Goal of the exercise
An exact reproduction of the data below is expected, free of images.

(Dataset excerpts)
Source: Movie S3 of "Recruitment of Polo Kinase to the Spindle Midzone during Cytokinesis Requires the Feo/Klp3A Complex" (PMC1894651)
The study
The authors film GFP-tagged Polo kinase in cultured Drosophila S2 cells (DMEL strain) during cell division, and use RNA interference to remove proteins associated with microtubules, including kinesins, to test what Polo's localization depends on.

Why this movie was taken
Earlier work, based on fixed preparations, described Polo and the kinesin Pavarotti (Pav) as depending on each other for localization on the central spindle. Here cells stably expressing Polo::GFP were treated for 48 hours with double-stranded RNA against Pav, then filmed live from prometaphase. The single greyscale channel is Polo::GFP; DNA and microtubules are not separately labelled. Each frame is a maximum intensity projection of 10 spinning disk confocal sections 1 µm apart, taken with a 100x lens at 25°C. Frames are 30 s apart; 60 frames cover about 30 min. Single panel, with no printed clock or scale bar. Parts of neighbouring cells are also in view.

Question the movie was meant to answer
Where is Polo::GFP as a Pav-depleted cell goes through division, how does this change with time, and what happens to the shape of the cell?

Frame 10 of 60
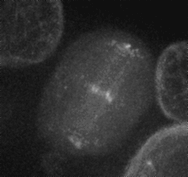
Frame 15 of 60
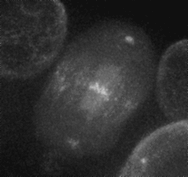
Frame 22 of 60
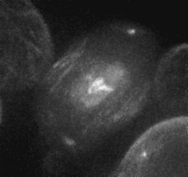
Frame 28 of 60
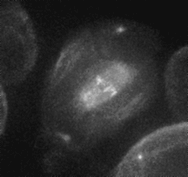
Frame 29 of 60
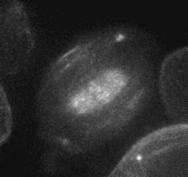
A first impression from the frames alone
Polo reaches the midzone on schedule after Pav RNAi, but the focus is transient. Seen: Polo goes from haze (frame 7) to a narrow equatorial band (frames 9-10), brightens to about frame 26, splits (27-28), flickers as spots and streaks, and has no distinct focus by frame 49. Background: fixed-cell work described Polo and Pav as mutually dependent. Inference: Pav may be needed to keep the Polo-binding overlaps together rather than to recruit Polo, so a fixed sample taken late could be scored as 'no Polo'. One cell, with unknown residual Pav.

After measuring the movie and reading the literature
Polo's midzone band forms, then spreads out
In the one filmed fly cell treated to remove the motor protein Pavarotti, the kinase Polo reached the middle of the dividing spindle on time, but its narrow band then spread along the spindle and was largely gone about 15 to 20 minutes later, whereas the two filmed untreated cells kept a compact focus for as long as they were filmed.

Polo kinase marks the overlap zone of the central spindle after chromosomes separate. Older fixed-cell work held that it needs the kinesin Pavarotti to get there. Movie S3 shows one Pav-depleted cell, and no other pav RNAi cell is available, so the fade described below is a count of one. Pav level, microtubules and Feo were not recorded in it, so its cause is untested.

What is seen. Chromatids part at about frame 3. The midzone barely exceeds its flanks at frame 7 (ratio 1.10) and is clearly banded at frames 9-10 (1.42, 1.59). Two of two untreated cells show a band at similar times, and two of two cells lacking Feo or Klp3A show none (0.98-1.16). Recruitment is therefore close to schedule.

The band then breaks up. Its tracked peak falls from 207 at frame 21 to 112 at frame 49, and its contrast with the flanks from about 1.6 to 1.03. The brightest patch, a measure that does not average across the spindle, falls from 161 to 67 above cytoplasm between frames 21 and 48; in Movie S2 it stays at 188-207 to 22.5 min, and in Movie S1 it is 163 at 15 min, against 110 here. Neighbouring cells dim only 12-19%, and centrosomes brighten. Total central signal still rises between frames 21 and 30 (122k to 153k) before declining, so Polo first spreads rather than leaves, although the masks include some side bundles.

What goes against a simple fade. Bright spots return briefly at frames 42-45, and a Polo bundle appears near the cortex from frame 51. Controls also spread Polo along the spindle, with flank ratios down to 1.26, but keep a compact focus. Brightness peaks near frames 18-22, not 26.

The most economical reading is that Pav is not needed to recruit Polo, and that without Pav and a furrow the midzone is not held compact, so the focus disperses as the central spindle collapses. A direct role of Pav on the overlaps cannot be told from the missing furrow.

The source paper makes nearly the same argument: normal recruitment in ten of ten cells, and fixed studies probably misled by lack of furrowing and early central spindle collapse. Figure 2 stops at 12 min with the band already broken. Similarly, in S2 cells lacking Pav's partner Tum, Feo forms a band that is less compact in telophase.

The observation is real but ordinary; what is left as new is a measured time course in one cell.

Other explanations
These can act together.
1. The fade is secondary to furrow failure, since an ingressing furrow normally compacts the midzone. For: no productive furrow here; the focus compacts with ingression in controls. Against: nothing here separates the two. About 50% as the main cause.
2. Normal second-phase spreading plus mitotic exit, no Pav effect. For: the control flank ratio falls from 2.6 to 1.26-1.5. Against: a compact focus stays to the end in both controls. About 10%.
3. Residual Pav supports the early band. For: not measured in this cell, and no Pav blot in the paper. Against: Fig. 3B fixed cell. About 10%.
4. Bleaching, defocus or rotation. For: 12-19% dimming of neighbours. Against: 58% loss of the focus, brightening centrosomes, sharp streaks late. Below 5%.

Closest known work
PMC1894651 (source, opened in full), nearest: same experiment; states timely recruitment, central spindle collapse and misleading fixed data. Left as new: only a measured time course of the loss of the Polo focus in one cell.
PMC4838857 (opened, passages): fixed S2 cells depleted of Tum/RacGAP, Pav's partner. Feo still forms a band in anaphase, less compact and organized in telophase; overlap microtubules become disorganized (38 of 38 cells). Same idea; differs in the subunit, in scoring Feo rather than Polo, and in being fixed.
PMC4557309 (opened, passages): in C. elegans, without SPD-1/CYK-4 contact the central spindle forms and then ruptures. Different organism, no Polo.
PMC2680336 (opened, passages): human Plk1 reaches the midzone through PRC1, MKLP2 and HsCYK-4; no Pav/MKLP1 depletion time course in the passages read.

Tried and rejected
The automatic tracker was rejected for early feo frames (it followed kinetochore and centrosome clusters, ratios near 2) and for main frames 52-53 (centrosome); a pole-to-pole profile replaced it for early frames. That profile reads 0.95 for the control at frame 57 because the spindle bends off the line, so it was not used late. A late ratio near 1 could have come from averaging across a wide spindle, so a patch measure was added: it confirms the fade but shows short-lived spots at frames 42-45. Bleaching, repeated frames and defocus were considered and rejected. Eight searches found no late Polo time course after Pav depletion; the original Pav papers did not come up and were not read.

Response for this exercise
Source: Movie S3 of "Recruitment of Polo Kinase to the Spindle Midzone during Cytokinesis Requires the Feo/Klp3A Complex" (PMC1894651)
The study
The authors film GFP-tagged Polo kinase in cultured Drosophila S2 cells (DMEL strain) during cell division, and use RNA interference to remove proteins associated with microtubules, including kinesins, to test what Polo's localization depends on.

Why this movie was taken
Earlier work, based on fixed preparations, described Polo and the kinesin Pavarotti (Pav) as depending on each other for localization on the central spindle. Here cells stably expressing Polo::GFP were treated for 48 hours with double-stranded RNA against Pav, then filmed live from prometaphase. The single greyscale channel is Polo::GFP; DNA and microtubules are not separately labelled. Each frame is a maximum intensity projection of 10 spinning disk confocal sections 1 µm apart, taken with a 100x lens at 25°C. Frames are 30 s apart; 60 frames cover about 30 min. Single panel, with no printed clock or scale bar. Parts of neighbouring cells are also in view.

Question the movie was meant to answer
Where is Polo::GFP as a Pav-depleted cell goes through division, how does this change with time, and what happens to the shape of the cell?

Frame 10 of 60
Frame 15 of 60
Frame 22 of 60
Frame 28 of 60
Frame 29 of 60
A first impression from the frames alone
Polo reaches the midzone on schedule after Pav RNAi, but the focus is transient. Seen: Polo goes from haze (frame 7) to a narrow equatorial band (frames 9-10), brightens to about frame 26, splits (27-28), flickers as spots and streaks, and has no distinct focus by frame 49. Background: fixed-cell work described Polo and Pav as mutually dependent. Inference: Pav may be needed to keep the Polo-binding overlaps together rather than to recruit Polo, so a fixed sample taken late could be scored as 'no Polo'. One cell, with unknown residual Pav.

After measuring the movie and reading the literature
Polo's midzone band forms, then spreads out
In the one filmed fly cell treated to remove the motor protein Pavarotti, the kinase Polo reached the middle of the dividing spindle on time, but its narrow band then spread along the spindle and was largely gone about 15 to 20 minutes later, whereas the two filmed untreated cells kept a compact focus for as long as they were filmed.

Polo kinase marks the overlap zone of the central spindle after chromosomes separate. Older fixed-cell work held that it needs the kinesin Pavarotti to get there. Movie S3 shows one Pav-depleted cell, and no other pav RNAi cell is available, so the fade described below is a count of one. Pav level, microtubules and Feo were not recorded in it, so its cause is untested.

What is seen. Chromatids part at about frame 3. The midzone barely exceeds its flanks at frame 7 (ratio 1.10) and is clearly banded at frames 9-10 (1.42, 1.59). Two of two untreated cells show a band at similar times, and two of two cells lacking Feo or Klp3A show none (0.98-1.16). Recruitment is therefore close to schedule.

The band then breaks up. Its tracked peak falls from 207 at frame 21 to 112 at frame 49, and its contrast with the flanks from about 1.6 to 1.03. The brightest patch, a measure that does not average across the spindle, falls from 161 to 67 above cytoplasm between frames 21 and 48; in Movie S2 it stays at 188-207 to 22.5 min, and in Movie S1 it is 163 at 15 min, against 110 here. Neighbouring cells dim only 12-19%, and centrosomes brighten. Total central signal still rises between frames 21 and 30 (122k to 153k) before declining, so Polo first spreads rather than leaves, although the masks include some side bundles.

What goes against a simple fade. Bright spots return briefly at frames 42-45, and a Polo bundle appears near the cortex from frame 51. Controls also spread Polo along the spindle, with flank ratios down to 1.26, but keep a compact focus. Brightness peaks near frames 18-22, not 26.

The most economical reading is that Pav is not needed to recruit Polo, and that without Pav and a furrow the midzone is not held compact, so the focus disperses as the central spindle collapses. A direct role of Pav on the overlaps cannot be told from the missing furrow.

The source paper makes nearly the same argument: normal recruitment in ten of ten cells, and fixed studies probably misled by lack of furrowing and early central spindle collapse. Figure 2 stops at 12 min with the band already broken. Similarly, in S2 cells lacking Pav's partner Tum, Feo forms a band that is less compact in telophase.

The observation is real but ordinary; what is left as new is a measured time course in one cell.

Other explanations
These can act together.
1. The fade is secondary to furrow failure, since an ingressing furrow normally compacts the midzone. For: no productive furrow here; the focus compacts with ingression in controls. Against: nothing here separates the two. About 50% as the main cause.
2. Normal second-phase spreading plus mitotic exit, no Pav effect. For: the control flank ratio falls from 2.6 to 1.26-1.5. Against: a compact focus stays to the end in both controls. About 10%.
3. Residual Pav supports the early band. For: not measured in this cell, and no Pav blot in the paper. Against: Fig. 3B fixed cell. About 10%.
4. Bleaching, defocus or rotation. For: 12-19% dimming of neighbours. Against: 58% loss of the focus, brightening centrosomes, sharp streaks late. Below 5%.

Closest known work
PMC1894651 (source, opened in full), nearest: same experiment; states timely recruitment, central spindle collapse and misleading fixed data. Left as new: only a measured time course of the loss of the Polo focus in one cell.
PMC4838857 (opened, passages): fixed S2 cells depleted of Tum/RacGAP, Pav's partner. Feo still forms a band in anaphase, less compact and organized in telophase; overlap microtubules become disorganized (38 of 38 cells). Same idea; differs in the subunit, in scoring Feo rather than Polo, and in being fixed.
PMC4557309 (opened, passages): in C. elegans, without SPD-1/CYK-4 contact the central spindle forms and then ruptures. Different organism, no Polo.
PMC2680336 (opened, passages): human Plk1 reaches the midzone through PRC1, MKLP2 and HsCYK-4; no Pav/MKLP1 depletion time course in the passages read.

Tried and rejected
The automatic tracker was rejected for early feo frames (it followed kinetochore and centrosome clusters, ratios near 2) and for main frames 52-53 (centrosome); a pole-to-pole profile replaced it for early frames. That profile reads 0.95 for the control at frame 57 because the spindle bends off the line, so it was not used late. A late ratio near 1 could have come from averaging across a wide spindle, so a patch measure was added: it confirms the fade but shows short-lived spots at frames 42-45. Bleaching, repeated frames and defocus were considered and rejected. Eight searches found no late Polo time course after Pav depletion; the original Pav papers did not come up and were not read.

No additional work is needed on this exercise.